Performance metrics for the machine learning algorithms with the test set for each cohort.
| Cohort C | AUROC (95% CI) | Accuracy | F1 score |
|---|---|---|---|
| К-nearest neighbor (KNN) | 0.873 (0.864–0.882) | 0.899 | 0.573 |
| Decision tree (DT) | 0.919 (0.911–0.926) | 0.922 | 0.731 |
| Random forest (RF) | 0.951 (0.846–0.956) | 0.923 | 0.731 |
| eXtreme gradient boosting (XGBoost) | 0.961 (0.957–0.965) | 0.932 | 0.758 |
| Light gradient boosting (LightGBM) | 0.961 (0.957–0.965) | 0.933 | 0.765 |
| Support vector machine (SVM) | 0.919 (0.911–0.928) | 0.921 | 0.690 |
| Artificial neural network (ANN) | 0.950 (0.941–0.959) | 0.931 | 0.751 |
AUROC area under the receiver operating characteristic curve, CI Confidence interval.
Figure 2Comparison of machine learning-based in-hospital mortality prediction models. AUROC area under the receiver operating characteristic curve, AUPRC area under the precision-recall curve, KNN K-nearest neighbor, DT decision tree, RF random forest, XGBoost eXtreme gradient boosting, LightGBM light gradient boosting, SVM support vector machine. The calibration plots show the agreement of between predicted probability and observed in-hospital mortality. The black line at 45 degrees indicates perfect calibration where the predicted and observed probabilities are equal.

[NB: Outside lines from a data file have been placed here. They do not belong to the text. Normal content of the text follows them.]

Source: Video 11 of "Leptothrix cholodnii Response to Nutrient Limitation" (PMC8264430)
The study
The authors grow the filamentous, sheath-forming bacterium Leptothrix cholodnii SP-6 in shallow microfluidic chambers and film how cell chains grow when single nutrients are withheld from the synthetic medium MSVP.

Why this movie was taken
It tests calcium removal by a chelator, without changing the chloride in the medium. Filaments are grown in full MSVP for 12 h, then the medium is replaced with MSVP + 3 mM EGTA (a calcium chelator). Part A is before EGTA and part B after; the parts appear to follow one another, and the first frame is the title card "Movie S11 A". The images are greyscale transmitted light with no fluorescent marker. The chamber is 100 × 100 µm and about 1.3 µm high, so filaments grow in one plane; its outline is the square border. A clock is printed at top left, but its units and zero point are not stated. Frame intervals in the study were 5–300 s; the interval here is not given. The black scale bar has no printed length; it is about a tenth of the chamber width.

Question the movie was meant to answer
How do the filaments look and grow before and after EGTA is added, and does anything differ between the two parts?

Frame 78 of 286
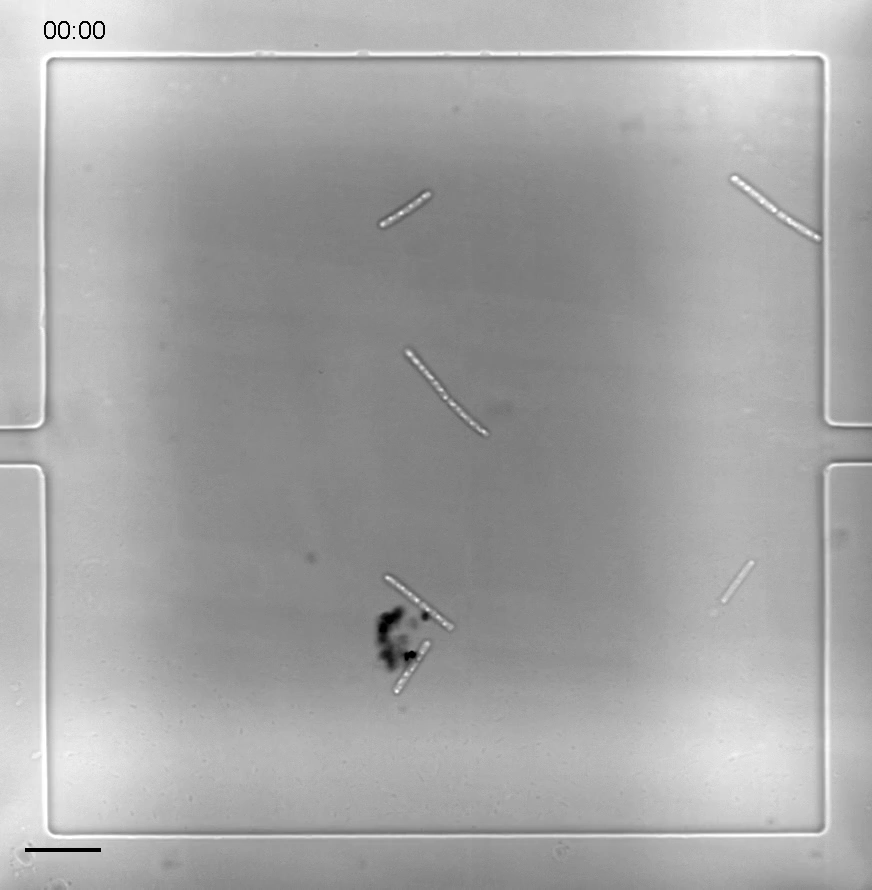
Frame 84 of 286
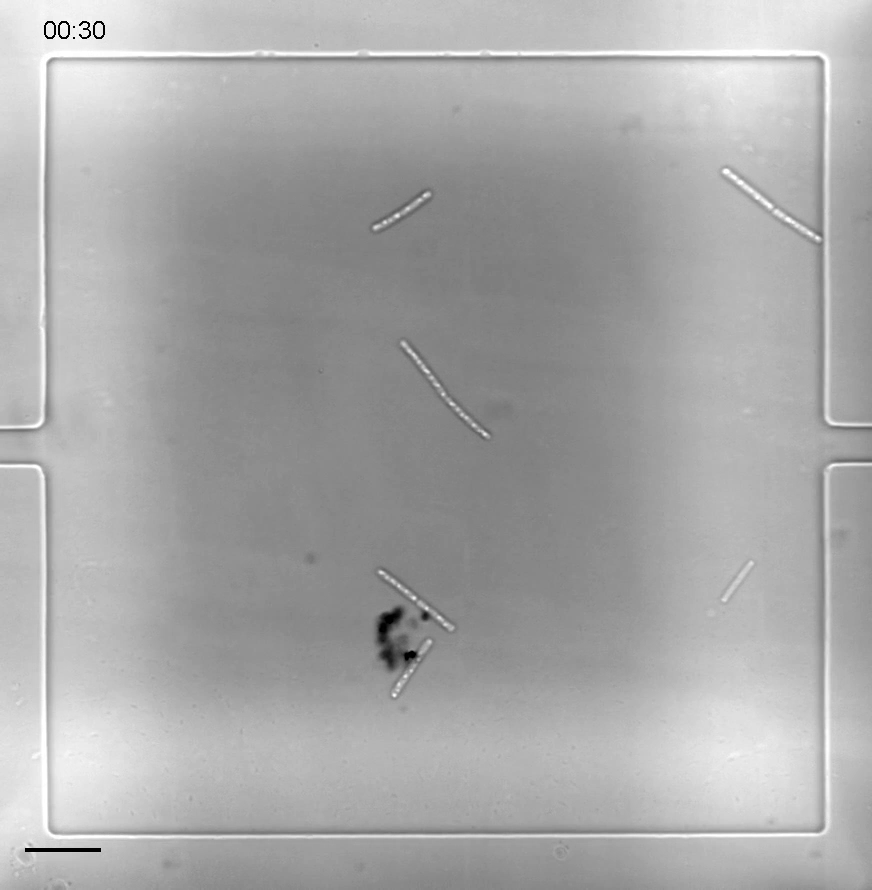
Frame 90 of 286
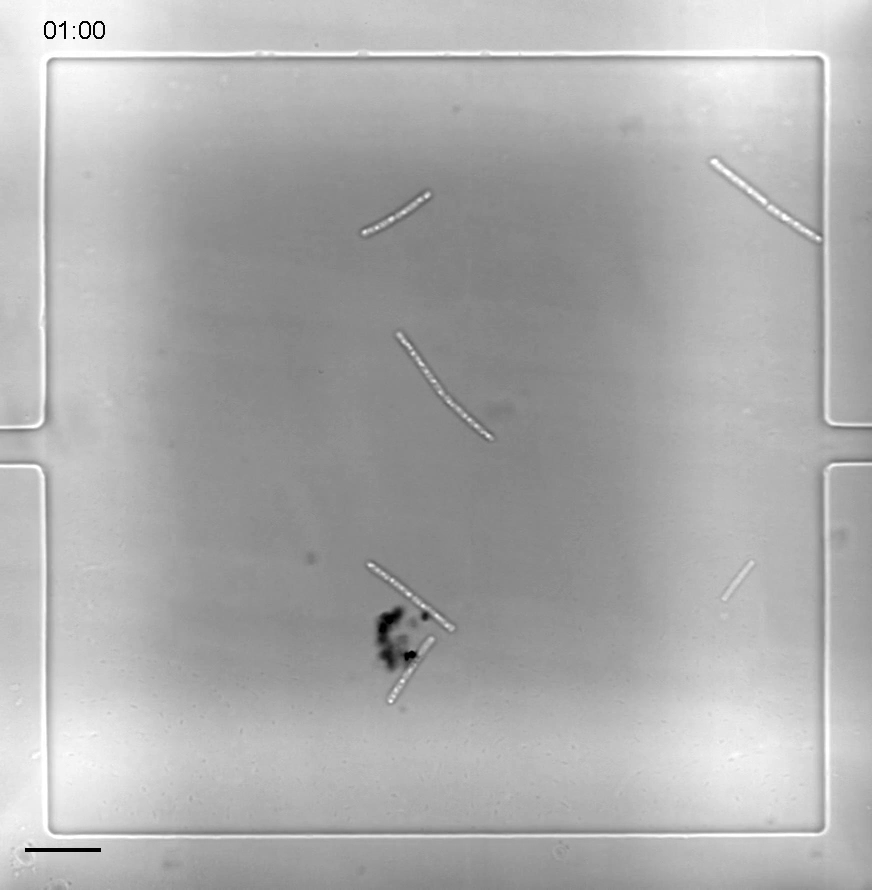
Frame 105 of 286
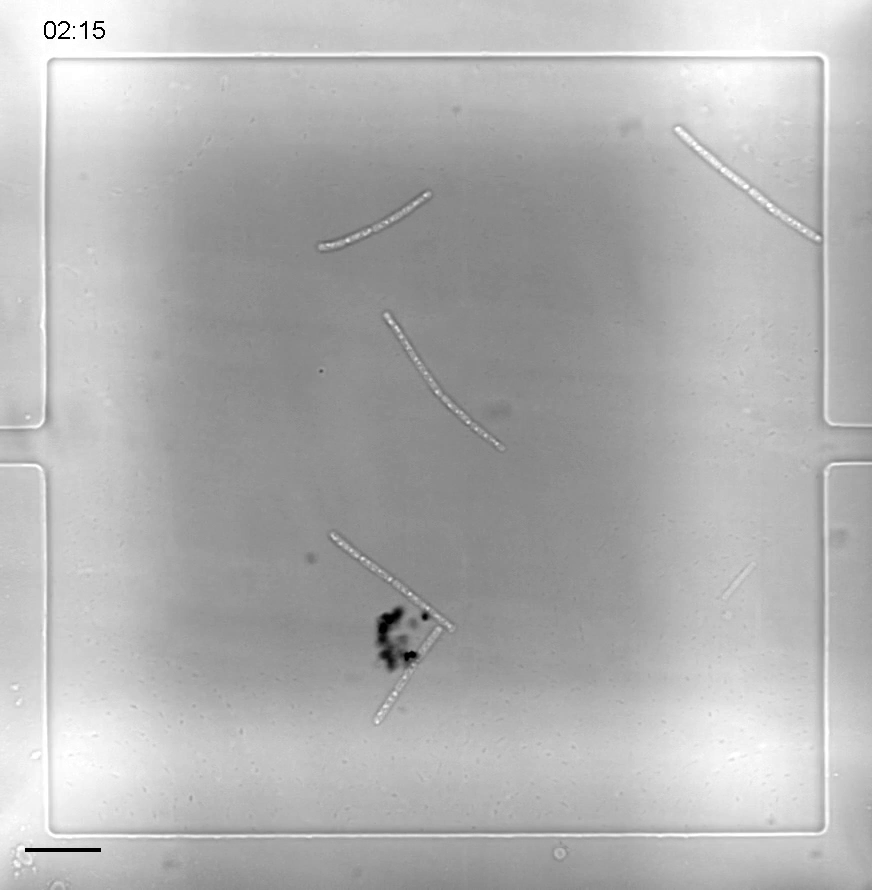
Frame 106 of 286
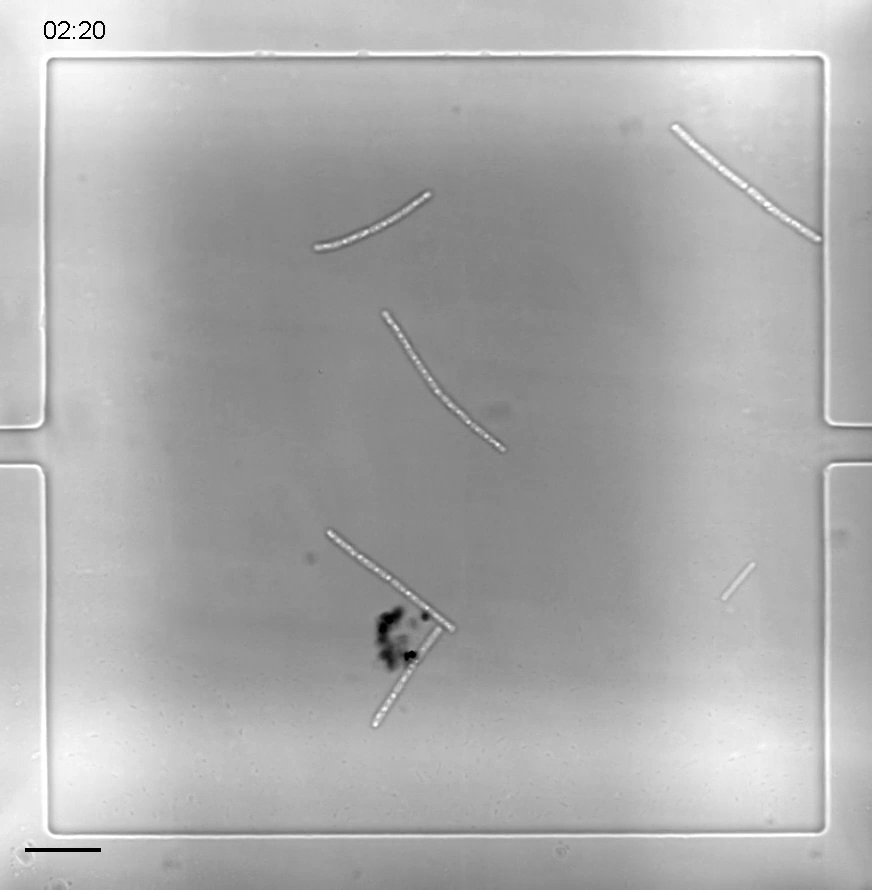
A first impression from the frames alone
Breaks after EGTA fall at junctions already kinked in full medium, possibly the oldest division sites. Seen: at the start of part A the central chain has one visible mid-chain junction. By 03:30-05:05 it has slight kinks about a quarter-length from each end. At part B's 00:00 it is split into four pieces at about these three places, allowing for the small stage shift between parts. The pieces are about 7-10 µm long. The earlier notes treat the breaks as compression failures only. Inference: the pattern resembles a binary division hierarchy, so how long ago a junction formed, or how mature its pole and sheath are, may decide where calcium-dependent cohesion fails. The younger junctions inside each piece, not resolved here, would then be the ones that hold. Positions were read from contact sheets, so the match is approximate.

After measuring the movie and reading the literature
Some bent joints break when calcium is removed
In one of five chains of a sheath-forming bacterium, all three places that had split after calcium was removed were joints already slightly bent beforehand, but the other chains show that neither bending nor a joint's age alone predicts where chains break.

The age of a septum cannot be tested in this unlabelled movie, and the test of bending came out against a general rule: in 4 of 5 chains, breaks are not significantly more bent than random positions. What stands is narrower. In the central chain, 3 of 3 breaks seen after EGTA coincide with notches already bent in full medium.

Leptothrix grows as a chain of cells held by a sheath. After correcting a stage shift of about 6.5 px, the three central gaps lie within about half a micrometre of notches at the end of part A. The middle bend is present from the first frame and the outer two strengthen later. Mean bend at the breaks is 10.1 degrees against 5.2 at random (p=0.015, about 0.07 after correction for five chains). By curvature peak alone, 2 of 3 match closely. The breaking fell between the filmed parts.

Across chains, the sharpest bend sits at a break in 3 of 5, but strong bends in the upper, right and bottom chains did not break, and the upper and lower chains open at unbent junctions.

The age idea has mixed support. The lower chain opens near eighths of its length, with half and quarter gaps becoming widest, yet one outer gap is as wide at first. Order could be followed by eye in 3 chains. The longest-visible junction went first in 1 of 3 (Movie 10 horizontal); in the right chain and Movie 10's diagonal chain a bent junction preceded it. Automated ageing was null, and granules make it uninformative. Full-medium Movie 1 bends without visible breaks in six sampled frames.

It is also unclear whether anything was selected. If cells are about 8.5 um at birth, the four central pieces of 7-10 um could be four cells, and every junction failed. The paper instead says fragments hold at least two cells. Septa inside the pieces are unresolved.

I infer a general loss of cohesion, with bending and confinement sometimes choosing which junction parts first; mechanical stress was not measured. The paper, the nearest one I opened, already reports rapid splintering into almost equal pieces. It does not, in the passages read, relate breaks to earlier bends. Supplementary Figure 11, which shows this experiment, could not be displayed; only its caption was read. The result is a real but single-chain match of a familiar mechanical kind, and age as the deciding factor is not supported.

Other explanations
1) Junction age/maturity decides (about 0.2). The needed test, septum birth times, cannot be run on unlabelled images; the substitute came out null (broken 46.5 vs unbroken 40 frames, p=0.14) and is uninformative because granules mimic septa. For: the middle central notch, visible from f78, breaks; the lower chain's gaps lie at 0.13, 0.25, 0.37, 0.49, 0.72, 0.87, close to eighths, and its half and quarter gaps are the widest by f227 (1.35, 1.86, 2.5 um vs about 0.5); Movie 10's horizontal middle notch steps first. Against: the lower 0.13 gap is at first as wide (0.96 um) as the half and quarter gaps (0.83, 0.90, 0.77); the longest-visible junction went first in only 1 of 3 chains where order could be followed.
2) Every inter-cell junction of the central chain broke, so nothing was selected (about 0.25). For: newly divided cells average about 8.5 um in the paper's plots, so four pieces of 7-10 um could be four cells. Against: the paper says the smallest fragments hold at least two cells, and the lower and bottom chains have pieces of about 4-5 um at f217. Septa inside pieces are unresolved.
3) Stage shift or splice artefact (<0.03): measured and corrected. The central breaks themselves fall in the unfilmed interval between parts.

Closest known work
Nearest opened paper: PMC8264430 (the source). Same: this movie, calcium-dependent breaking, near-equal pieces. Left as new: in one chain, 3 of 3 breaks coincide with notches already bent before EGTA. Abstract or opening only, not opened: PMC5037351 (Leptothrix OUMS1 multicell fragments dissociate and re-aggregate; the read was refused for lack of calls), PMC6533293 (chaining B. subtilis buckles under growth stress), PMC13506060 (bacterial chains in liquid crystals buckle). None of these openings mentions calcium removal or break position by junction age.

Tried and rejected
Automated junction ageing by backtracking dark minima: null overall (p=0.14) and in each chain (upper p=0.052, central 0.70, lower 0.37, bottom 0.71, right 0.38); in central and bottom the broken minima were, if anything, younger. Rejected as a test because granules give equally long-lived minima. Ranking early brightness dips: the deepest at f78-84 lies within 0.03 of a break in 4 of 5 chains (central, bottom, upper, lower) and not at the first break in right; many other deep dips do not break, so no statistic is claimed. Gap calls under about 0.3 um are noise between granules. Right-chain seams are lateral steps that barely register as brightness gaps, so their timing, like that in Movie 10, is by eye. Searches on chain breakage and septal junctions found no direct match.

Figure 3Critical variables with feature importance plots and SHAP values for predicting in-hospital mortality. Critical variables with feature importance plots and SHAP values for predicting in-hospital mortality. XGBoost extreme gradient boost, LightGBM light gradient boosting machine, SHAP Shapley additive explanation. (a) Feature importance including feature weight, mean gain and coverage of XGBoost and (b) SHAP value summary dot plot of the LightGBM-based prediction model in cohort C. (c) Feature importance including feature weight, mean gain and coverage of XGBoost and (d) SHAP value summary dot plot of the LightGBM-based prediction model in cohort S. (e) Feature importance including feature weight, mean gain and coverage of XGBoost and (f) SHAP value summary dot plot of the LightGBM-based prediction model in cohort G. The color of the SHAP dot represents the value of the feature, and the location of the dot on the X axis represents its SHAP value. Red dots indicate higher values or affirmative responses (for binary features), and blue dots indicate the opposite. A positive SHAP value indicates that the variables increase the likelihood of in-hospital mortality.